FERC’s response has been to continue to ignore upstream and downstream effects in permitting, arguing that nobody can foresee the effects of pipeline projects on climate change, and besides, they wouldn’t have all the information needed to conduct such an analysis because most of the needed information is held by third parties, such as their customers and the drilling companies.
This is where the next lawsuit against FERC comes in. Birckhead v. FERC (2019) was a lawsuit in which the D.C. Circuit Court of Appeals again had to tell FERC that upstream and downstream effects of a pipeline were a required part of the environmental review under NEPA. FERC argued that such an analysis could not be done. Climate change is complex, and nobody can foresee the consequences of a pipeline project. In order to attempt such an analysis, they would need information that is not accessible to them, but is held by their customers and their suppliers. The Court said that getting such information should be fairly simple, and that the analysis must be done. So now can we declare victory? No, not yet. It’s a subtle legal point, but the case before the court in Birckhead v. FERC did not directly ask about the inclusion of upstream and downstream effects, so although the court stated its position on this matter in its discussion of the case before it, it was not binding.
That’s where our lawsuit comes in. The case centers on a project in Agawam, Massachusetts that involves the construction of a couple of miles of new pipeline and a new mega-compressor station. Food and Water Watch is supplying the lawyers and legal expertise. BEAT is providing the legal standing, since we have been involved in the fight against this project in Agawam for some time. together we are arguing that once again FERC has refused to consider upstream and downstream effects of a project in issuing a Certificate of Public Convenience and Necessity.

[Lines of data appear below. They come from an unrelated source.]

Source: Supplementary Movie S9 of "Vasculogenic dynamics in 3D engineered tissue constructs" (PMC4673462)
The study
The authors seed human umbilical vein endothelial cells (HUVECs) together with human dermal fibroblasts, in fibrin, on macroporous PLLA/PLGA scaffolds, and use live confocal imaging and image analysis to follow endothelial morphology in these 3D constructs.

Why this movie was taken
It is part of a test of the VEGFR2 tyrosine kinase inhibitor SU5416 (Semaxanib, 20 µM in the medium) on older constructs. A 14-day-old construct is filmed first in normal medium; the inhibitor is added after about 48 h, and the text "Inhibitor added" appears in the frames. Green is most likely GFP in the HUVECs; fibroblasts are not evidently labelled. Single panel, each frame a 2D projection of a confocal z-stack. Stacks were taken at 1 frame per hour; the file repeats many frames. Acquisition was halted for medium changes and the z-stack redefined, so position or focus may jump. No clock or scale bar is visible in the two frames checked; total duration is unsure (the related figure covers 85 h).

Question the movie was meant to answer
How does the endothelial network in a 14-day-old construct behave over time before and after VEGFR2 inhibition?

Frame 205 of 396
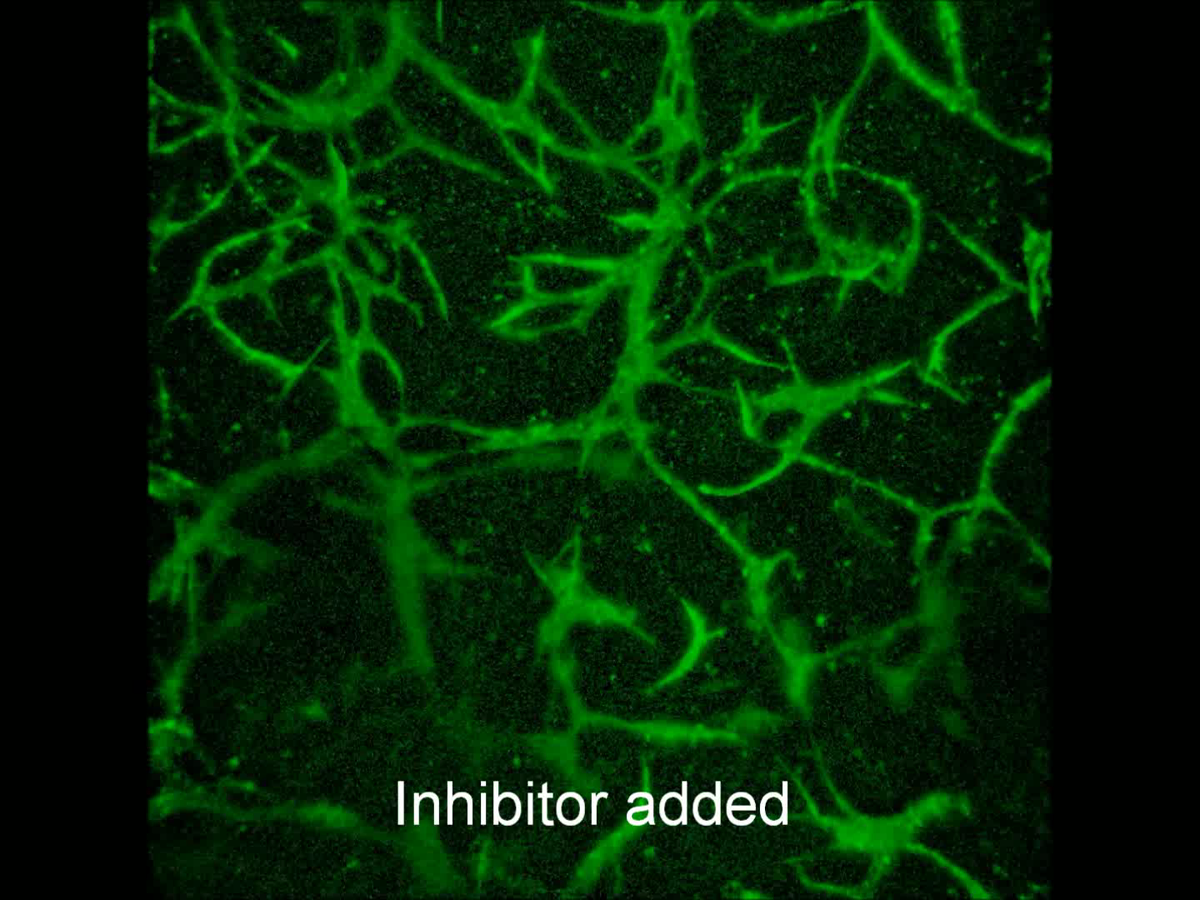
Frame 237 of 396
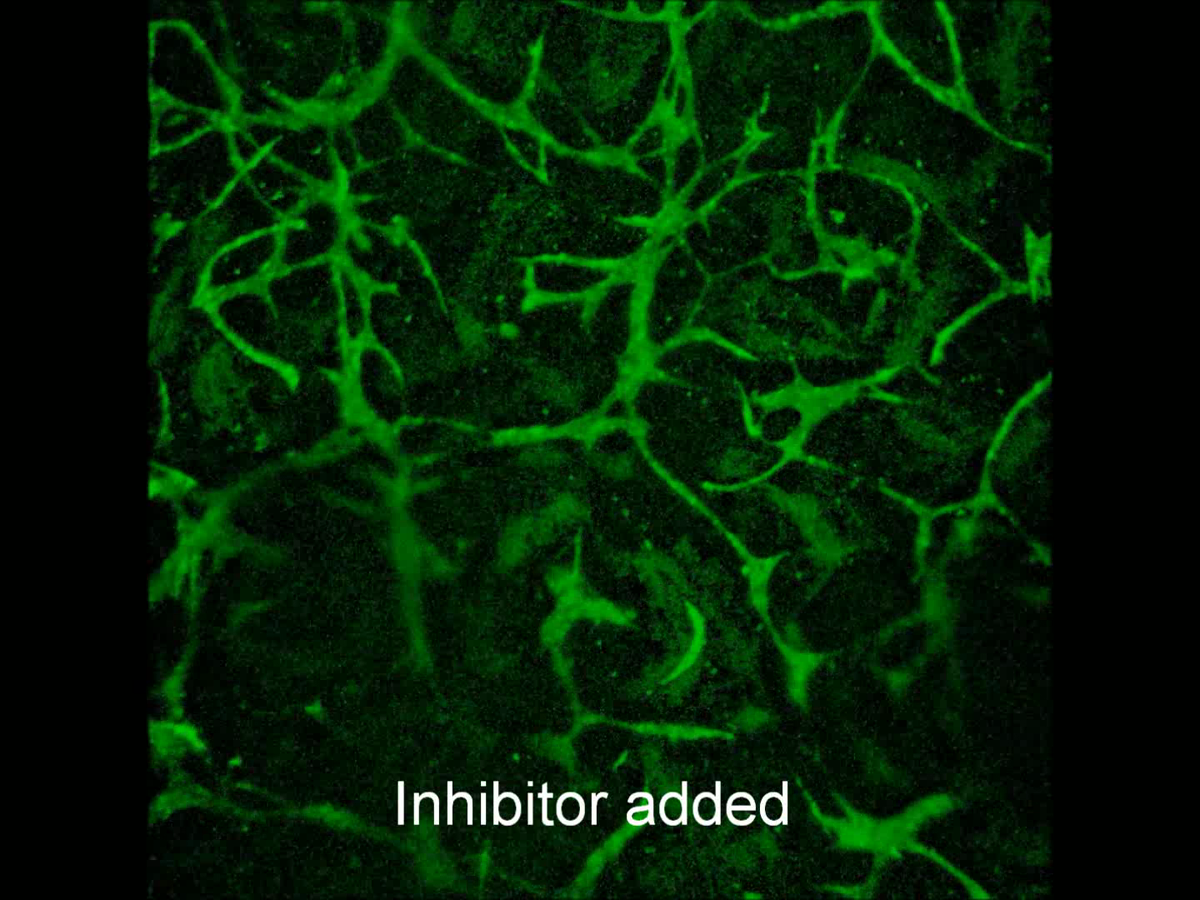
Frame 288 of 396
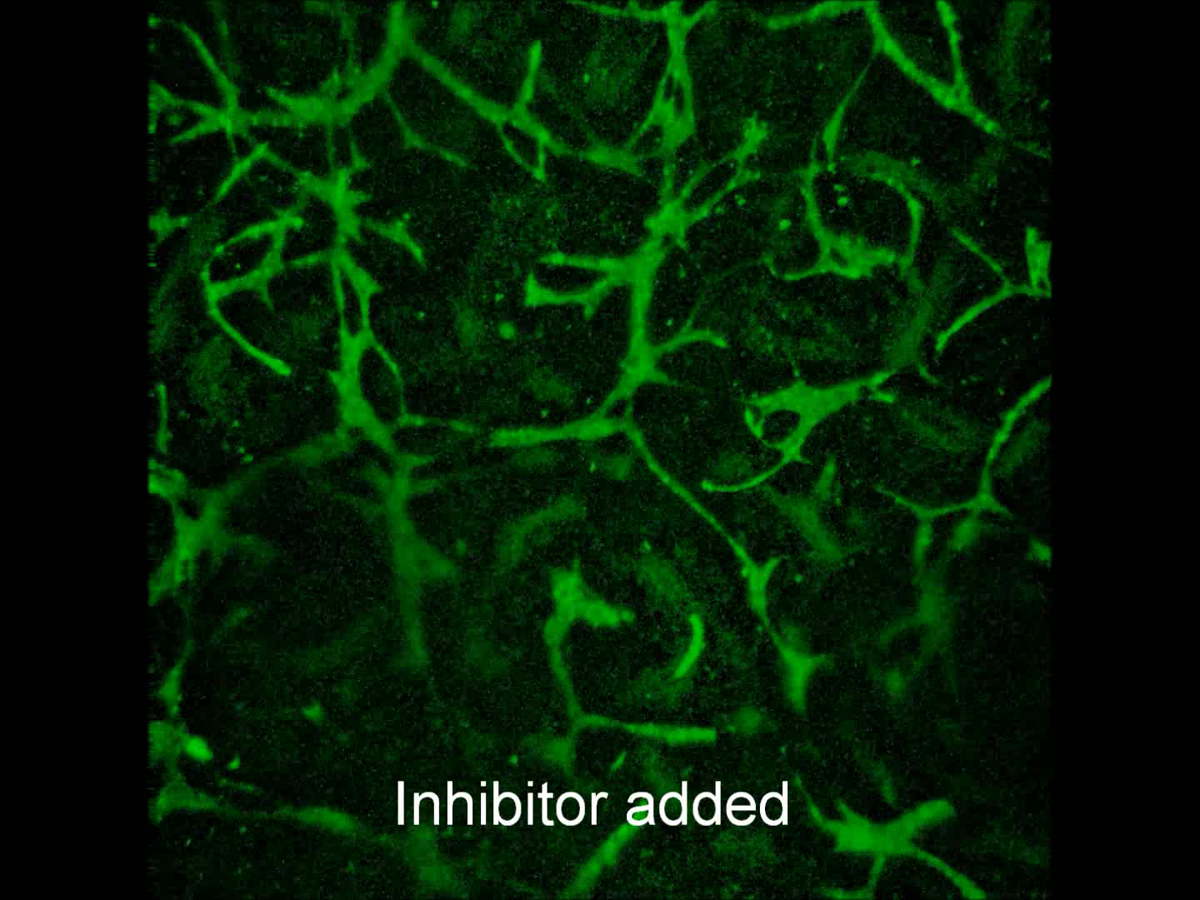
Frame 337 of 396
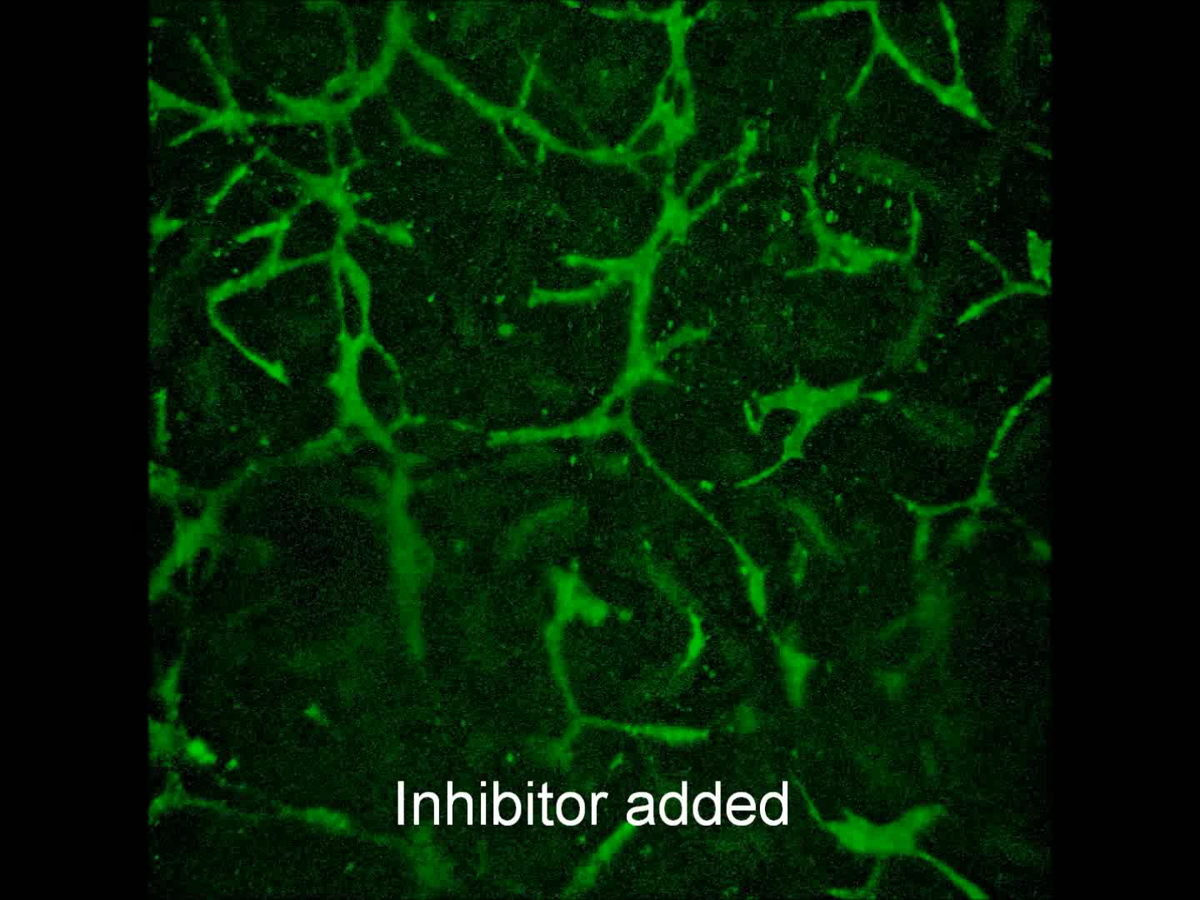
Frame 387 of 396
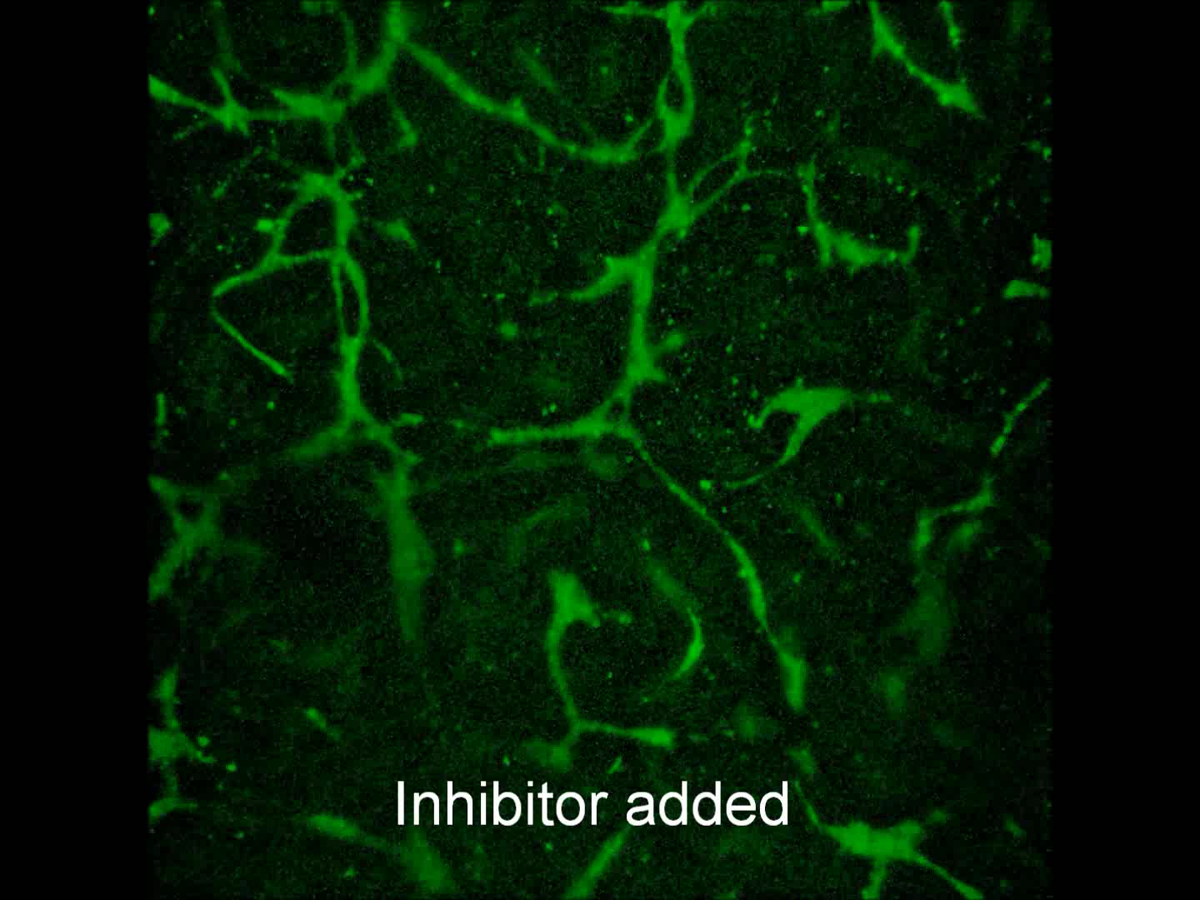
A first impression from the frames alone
Regressing branches leave their tips in place and fail behind them. Seen: the blunt tip of the curved branch stays almost stationary from about frame 237 to 391, although its contact with the trunk has gone and its shaft later snaps at the bend. The tip of the central trunk's lower-left prong is left as a small rounded body by about frame 235. The star-shaped node's lower arm leaves a bright speck where its tip had been. This is not simple tip-first retraction, in which the distal end should travel home. Inference: distal adhesions may outlast the shaft or the cell-cell junctions under VEGFR2 inhibition, so contractility breaks the branch behind an anchored tip. Other branches do shorten from the tip, so this would be one mode among several.

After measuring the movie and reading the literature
A few shrinking branches leave outer ends behind
After a VEGF-receptor blocker was added to one engineered capillary network, 3 of 20 traced branch paths parted behind their outer end and left that end or a rounded piece in place, while about 11 of 20 shortened mainly from the tip; why the outer pieces stayed is untested.

A 14-day endothelial network is filmed for two days in normal medium and then under the VEGFR2 inhibitor SU5416. The first reader noticed that some regressing branches seem to leave their tips behind. After removing repeats and correcting drift, all three named examples hold up, with amendments. They are 3 of 20 hand-traced paths in one field. The cause could not be tested: nothing labels adhesions, junctions, force or death.

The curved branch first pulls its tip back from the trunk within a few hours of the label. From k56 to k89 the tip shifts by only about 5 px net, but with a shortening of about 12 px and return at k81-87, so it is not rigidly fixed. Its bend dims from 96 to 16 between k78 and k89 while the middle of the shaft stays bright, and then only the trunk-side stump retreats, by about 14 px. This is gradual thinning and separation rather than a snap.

We believe we have given the Court every opportunity to restate their position in a case that specifically asks about upstream and downstream effects. We also will be asking the Court to hold FERC accountable for the full environmental analysis required under NEPA. In addition to the upstream and downstream effects, we believe that the new construction will pose a substantial health threat to the residents of the Springfield and Agawam region. The American Allergy and Asthma Association reports that the Springfield, Massachusetts area is the worst region in the country for asthmatics. Asthma is, of course, triggered and exacerbated by airborne pollutants, including those that routinely come from natural gas compressor stations.
June 8, 2020, our case went to federal court to consider challenges to our (BEAT’s and Food and Water Watch’s) legal standing and to face any challenges by FERC to dismiss the case. Surprisingly, there were no motions to dismiss, nor were there any challenges to our standing. Next the case should move quickly to briefings on the merit of the case, and then on to the case itself. Keep your fingers crossed. We will keep you posted.